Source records
*** Block opens ***
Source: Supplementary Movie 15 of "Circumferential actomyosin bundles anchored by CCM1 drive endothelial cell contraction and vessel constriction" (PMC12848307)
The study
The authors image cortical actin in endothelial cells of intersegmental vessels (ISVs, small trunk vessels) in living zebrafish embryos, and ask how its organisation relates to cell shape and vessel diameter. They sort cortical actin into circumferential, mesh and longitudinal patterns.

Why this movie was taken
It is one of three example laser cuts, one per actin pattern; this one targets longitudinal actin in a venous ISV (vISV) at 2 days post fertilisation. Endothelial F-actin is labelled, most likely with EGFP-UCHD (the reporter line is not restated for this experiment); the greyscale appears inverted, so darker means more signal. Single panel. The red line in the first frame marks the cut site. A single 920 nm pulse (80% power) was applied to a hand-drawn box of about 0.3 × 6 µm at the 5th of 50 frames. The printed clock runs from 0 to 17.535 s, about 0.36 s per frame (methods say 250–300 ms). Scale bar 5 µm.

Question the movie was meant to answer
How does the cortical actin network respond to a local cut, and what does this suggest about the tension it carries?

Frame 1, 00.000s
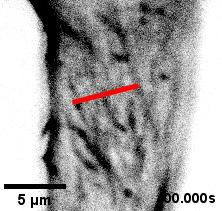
The endothelial cells of this venous ISV form the thin wall of a tube roughly 12 µm across, and beneath their membranes lies a cortex of actin filaments, crosslinkers and, as known from other cells, myosin II motors. This cortex resists the outward push of blood pressure and helps set cell shape. Filaments turn over within seconds to minutes, while motors can put bundles under tension and junctions pass that load to neighbouring cells. The F-actin reporter, probably EGFP-UCHD, binds filaments, so its signal shows where actin is assembled but not how hard it is pulled.

Here the cortex is still intact, since the pulse comes at the fifth frame, about 1.4 s in. Discrete actin bundles run along or obliquely to the vessel axis, separated by weaker cortex, which fits the longitudinal class. The much thicker, continuous band along one flank is probably junctional actin, or the wall seen edge-on.

The planned cut crosses these bundles nearly at right angles, so it should sever them and release tension along their length. If they are prestressed, their ends should recoil within a second or so, faster if tension is high or drag is low. Signal loss without displacement could mean low tension, strong anchoring or simple bleaching.

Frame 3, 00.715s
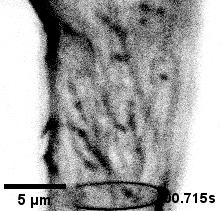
The cortex is still in its pre-cut steady state, with the pulse due about 0.7 s from now. With the cut marker gone, several thin longitudinal to oblique bundles can be seen running through the target site, so the laser will hit assembled actin and not only the weak cortex between bundles. These bundles, the thick oblique one below them and the flank band hold their positions to within frame-to-frame noise over 0.7 s.

This stillness does not show that tension is absent. Motor pull, blood pressure and anchorage to membrane and junctions could balance, leaving loaded bundles at rest. It does give a quiet baseline, so a clear displacement after the pulse could be attributed to the cut.

A closed oval about 9 µm wide spans the lumen away from the cut site in this frame only, while the actin spot beneath it stays put. Its outline carries reporter-like signal and its width is near that of a zebrafish red cell (about 10 by 7 µm; PMC10721208), so a blood cell passing through the lumen is the likely source. I would not read it as an actin ring built by the wall.

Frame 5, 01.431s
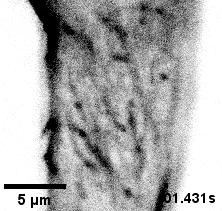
The cortex is still holding together at the nominal pulse frame: no gap has opened across the thin longitudinal bundles at the target, and no bundle ends have pulled apart. These bundles, the thick oblique one beyond them and the junction-like flank band keep their positions and angles. Some thin bundles look slightly fainter and more broken, but the whole wall has dimmed by about 8% since 0.357 s, before any cut, so I would put this down to bleaching by imaging and flicker, not to severing.

This frame was probably recorded before the pulse, or the pulse has had no time to act. Until filaments are visibly cut, the lack of movement says nothing about tension, and it extends the quiet baseline to about 1.4 s. Prestressed bundles should start to retract within the next frame or two.

At 1.073 s part of a fainter outline lies where the oval was, and by 1.431 s it too has gone while the actin spot there stayed put. That fits a blood cell or cells leaving this stretch of lumen, with the wall unchanged.

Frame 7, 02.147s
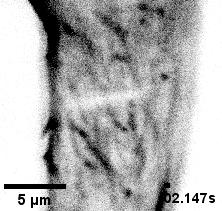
The pulse has taken effect: by 1.789 s the cortex has lost its F-actin signal in a strip crossing the thin longitudinal bundles, and an actin spot lying in its path has vanished. The bundles now stop at the strip's edges, as expected if they were severed, although bleaching of the reporter on intact filaments would look similar.

The strip is roughly 1 µm across, wider than the 0.3 µm target. Laser spread could explain this, or a recoil finished within one frame, but bundle segments and actin spots on both sides keep their pre-cut positions. By 2.147 s the strip has not widened measurably, so any prestress along these bundles is probably low, or firm anchorage to membrane and surrounding cortex holds them.

The strip already looks slightly hazier, perhaps because unbleached reporter is diffusing in; no bundles have reformed. The flank band and vessel outline hold, so the damage remains local.

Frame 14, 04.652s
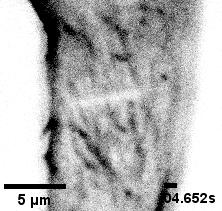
The cut cortex is beginning to part slowly, while its cleared strip refills only a little. Bundles and patches within about 2.5 µm of the cut have shifted away from it by roughly 0.1 µm on each side by 4.652 s, about 0.2 µm in all. The short actin bar farther off and the cortex beyond the end of the cut have hardly moved, so this is local opening, not a shift of the whole vessel. Opposite movement on the two sides is what slow viscoelastic recoil of lightly tensed bundles would give.

Over the same interval the strip narrows slightly, from about 1.2 to 1.05 µm at half depth, and its end beside the flank band becomes harder to see. Its core brightened a little in the first frame after the pulse and has been flat since. Unbleached reporter binding surviving filaments at the margins could explain this; fresh actin assembly could contribute, but these images cannot separate the two. No bundle has been rebuilt across the core, so severing remains possible there.

No fast snap was seen. Low axial tension, high drag or firm anchorage would all keep such a recoil small and slow.

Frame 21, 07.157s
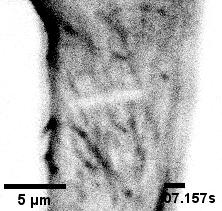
The cut cortex continues to open very slowly, and its refilling has nearly stopped. Bundles on the two sides are about 0.25 µm farther apart than before the pulse at 7.157 s, against about 0.2 µm at 4.652 s, so the movement is already slowing. The cleared strip stays about 1.1 µm wide, with only slight, uneven haze toward the flank band, and no bundle crosses its core. A small, decelerating separation fits weak axial tension relaxing against viscous drag and anchorage better than it fits no tension at all.

At 6.799 s a closed, flattened outline about 11 µm wide and 4 µm tall spans most of the vessel, its far side as an arc and its near side crossing the cut, and it is gone a frame later. A fainter outline appears at 5.010 s at the place of the earlier oval. The endothelial cortex is unlikely to build and dismantle such contours within 0.36 s, so they are probably blood cells passing through the lumen. Flow therefore probably continues while the cut wall changes only slightly.

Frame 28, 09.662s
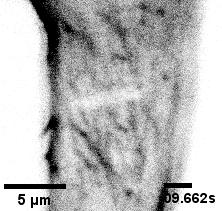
The cut cortex has almost stopped moving: between 7.157 and 9.662 s the bundles beside the strip stay about 0.25 µm farther apart than before the pulse. The cleared strip widens by no more than about 0.1 µm, its margins are only slightly blurred, and no bundle has been rebuilt across its core. A simple pool of freely diffusing reporter should have refilled so narrow a strip by now. The persistent deficit therefore suggests that binding sites on filaments were lost, or that bleached reporter is still bound there and exchanging slowly. This makes real filament damage somewhat more likely, without proving it.

A small separation that levels off, with no slow contractile closure, fits modest axial prestress that was released early and is now balanced by anchorage and drag.

At 9.304 s a curved band about 10 µm wide crosses the lumen beside the cut for one frame, probably another blood cell. The longitudinal bundle beyond the cut looks fainter and patchier, while a faint line near the opposite flank is clearer at times. Bleaching by imaging and filament turnover could contribute, and a small focus shift would look the same, so I would not call it a response to the cut.

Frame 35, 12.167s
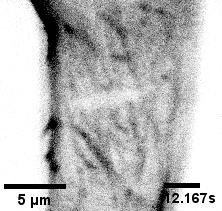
The cut cortex is still in its slow phase. Almost 11 s after the pulse, the cleared strip is about 1.2 µm wide and in the same position, and the haze in its core has not increased: the strip only looks less stark because the cortex around it is bleaching. No bundle has been rebuilt across it, and no dense actin rim has gathered along its edges, so I see no sign of an actomyosin ring closing the gap, as is known from wounds in larger cells. The stumps keep their slight extra separation of about 0.25 µm, while the short actin bar on one side has not moved, so further creep under sustained tension is not evident in this interval.

At 10.020 s a thin closed oval about 9 µm wide and 2 µm tall lies across the vessel away from the cut and is gone by the next frame. Its width matches the earlier outlines, which strengthens the blood-cell reading over rapid cortical assembly; its flattening may come from line scanning of a moving cell. Why such a cell would give signal here remains unclear.

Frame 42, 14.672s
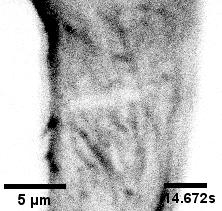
The cut cortex shows at most a slight further opening. From 12.167 to 14.672 s the strip keeps its angle and is about 1.3 µm wide at half depth, with no bundle crossing it. Bundles on either side are now perhaps 0.35 µm farther apart than before the pulse, about 0.1 µm more than at 12.167 s, a step close to the limit of what these dimming images can show. In other cells, recoil of a tensed cortex is usually well under way within seconds, so a large delayed release now seems unlikely; low axial tension, or anchorage and drag that hold most of it back, remain the best readings.

Because the cut runs across the vessel, its opening would mainly report tension along the axis. The cortex could still carry load around the circumference, where blood pressure generally stretches a tube wall more, without widening this strip. The result therefore cannot be extended to the cortex as a whole.

The thin bundles beyond the cut sharpen and fade around a general dimming of the wall, so I see no remodelling toward or away from the damage.

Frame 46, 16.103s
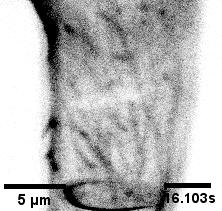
The cut wall stays mechanically quiet while what are probably circulating blood cells pass through the lumen. At 15.745 s a closed outline about 11 µm wide and 6 µm tall lies across the cut and hides most of it; by 16.103 s it is gone, and a flattened oval about 9 µm wide lies farther along the vessel, partly beyond the field. This may be one cell moving roughly 8 µm in 0.36 s, or two different cells. Line-by-line scanning would distort a moving cell, which could explain why outlines of similar width differ so much in height.

These contours are about the size of a zebrafish red cell (about 10 by 7 µm; PMC10721208), a better match than an endothelial ring built within one frame. Their signal could be the cell's own cortical actin, since endothelial promoters are known to be active in some blood cells.

The strip reappears at its former width, and the thick oblique bundle and severed-looking ends keep their places. The wall evidently tolerates these passages, though the load they impose is unknown.

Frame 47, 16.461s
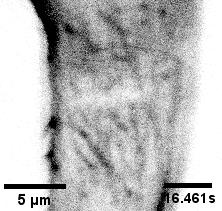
The cell that lay in the lumen has moved on and the endothelial cortex behind it is unchanged, which again separates the two. The closed oval is gone by 16.461 s, while the actin spot that lay inside its outline and the thick flank band beside it keep their places. A ring belonging to the wall would hardly disassemble in 0.36 s without disturbing neighbouring actin, so a passing blood cell remains the best reading.

On the other side of the cut, a second closed outline about 9 µm wide and 3 µm tall now spans the lumen, which makes the cortex there look darker and gives the faint transverse line at the end of an oblique bundle. A diffuse transverse band also lies on the near side of the cut. Both are probably blood cells and not new circumferential actin.

The cleared strip keeps its width about 15 s after the pulse, and the thick oblique bundle has not shifted measurably since the last frames. Neither further opening nor repair is under way, so low axial tension and firm anchorage remain unseparated.

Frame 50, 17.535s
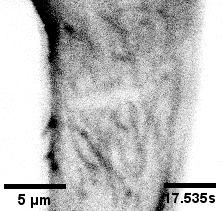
The cut cortex ends the recording locally damaged and only slightly opened, about 16 s after the pulse. The thin longitudinal bundles still stop at the cleared strip and no new bundle bridges it. Features within about 2.5 µm of the cut lie roughly 0.3 µm farther apart than before the pulse, most of this reached in the first 5 to 6 s, while the short actin bar farther away moved by less than 0.1 µm. The strip is now about 1.3 to 1.4 µm wide between blurred margins, though bleaching of the surrounding cortex makes that edge less certain.

The outline and band seen at 16.461 s are gone by 16.819 s; a short faint line nearer the opposite flank appears at 17.177 s and then vanishes. Such brief signals fit passing blood cells better than new circumferential actin.

Overall, these bundles probably carry a small net axial tension, released slowly against drag and anchorage. The cut in circumferential actin from the same study opens by about 0.5 µm within two frames and 0.9 µm by about 5 s, so the longitudinal response is clearly weaker; a mesh cut barely displaces. With one example of each and incomplete severing still possible here, this ranks the responses but does not measure tension.

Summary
In this vISV, the endothelial cortex is a thin layer of actin under the membrane. As known from other cells, crosslinkers, motors and anchors let it hold load against blood pressure. Before the pulse (0–1.431 s), thin longitudinal to oblique bundles, a thick oblique bundle and a junction-like flank band kept their positions. By 1.789 s the pulse had removed F-actin signal from a strip about 1.2 µm wide, so the thin bundles stopped at its edges, through severing, bleaching or both. The strip's core brightened slightly within one frame and then stayed flat; it narrowed to about 1.05 µm by 5 s and was 1.3–1.4 µm wide at the end. Cortex close to the cut moved apart slowly, by about 0.2 µm at 4.652 s and 0.3 µm at 17.535 s, with most of the movement over by 6 s. No bundle bridged the strip and no dense actin rim gathered. Closed outlines that each lasted a frame or two, from 0.715 s onward, were probably blood cells passing inside the wall. Reporter signal fell by about a third across the whole wall, including before the pulse, mainly from repeated imaging.

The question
The movie answers partly. The longitudinal cortex responded with local signal loss and a small, slow opening: comparing 1.431 s with 4.652, 7.157 and 14.672 s, features on the two sides shift in opposite directions, the shift fades with distance, and cortex beyond the end of the cut does not follow. The simplest reading is low but not zero tension along the vessel axis. Strong anchorage or drag could also hold the cut ends, a fast recoil within one 0.36 s frame could be hidden in the initial width, and bleaching without full severing would reduce the movement. Measured the same way in the study's matching examples, circumferential actin in an aISV opens by about 0.5 µm within two frames and 0.9 µm by about 5 s, while an aISV mesh cut shows almost no displacement. This suggests that circumferential bundles carry more tension, but it is one vessel each, and vessel type differs too. One transverse cut says little about circumferential tension in this vISV.

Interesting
First, the strip stayed depleted for about 16 s. Freely diffusing reporter should refill it sooner, and the mesh cut regained over half of the neighbouring signal within about 0.5 s, although it started less depleted. Filaments may have been lost, or bleached reporter may exchange slowly. I am confident of the persistence, not the cause. Low-power photobleaching of the same box, followed for minutes, would separate these, ideally with a second, spectrally distinct actin or membrane marker.

Second, closed outlines about 8–11 µm wide appeared in about a fifth of the frames and vanished within a frame or two, most clearly at 0.715, 6.799, 10.020 and 15.745–16.461 s. Their size suits zebrafish red cells, about 10 by 7 µm (PMC10721208), so they are probably blood cells carrying reporter; I am fairly sure. A red-cell marker, faster imaging, or briefly stopping the heart would test this and show whether their passage deforms the cortex.

Third, discrete actin spots and the short bar lost about 40–50% of their contrast during the recording, while the thick oblique bundle lost under 20%. Spots may turn over faster than bundles, but bleaching, focus drift or near-saturated display of the bundle could explain it; my confidence is low. Uncut controls at matched exposure, with and without an actin-stabilising drug, would help.
*** Block closes ***
# Work instruction
Identify the lines of the data that contain the word "taken". Copy each of them.

# Output of the exercise
Why this movie was taken
The pulse has taken effect: by 1.789 s the cortex has lost its F-actin signal in a strip crossing the thin longitudinal bundles, and an actin spot lying in its path has vanished. The bundles now stop at the strip's edges, as expected if they were severed, although bleaching of the reporter on intact filaments would look similar.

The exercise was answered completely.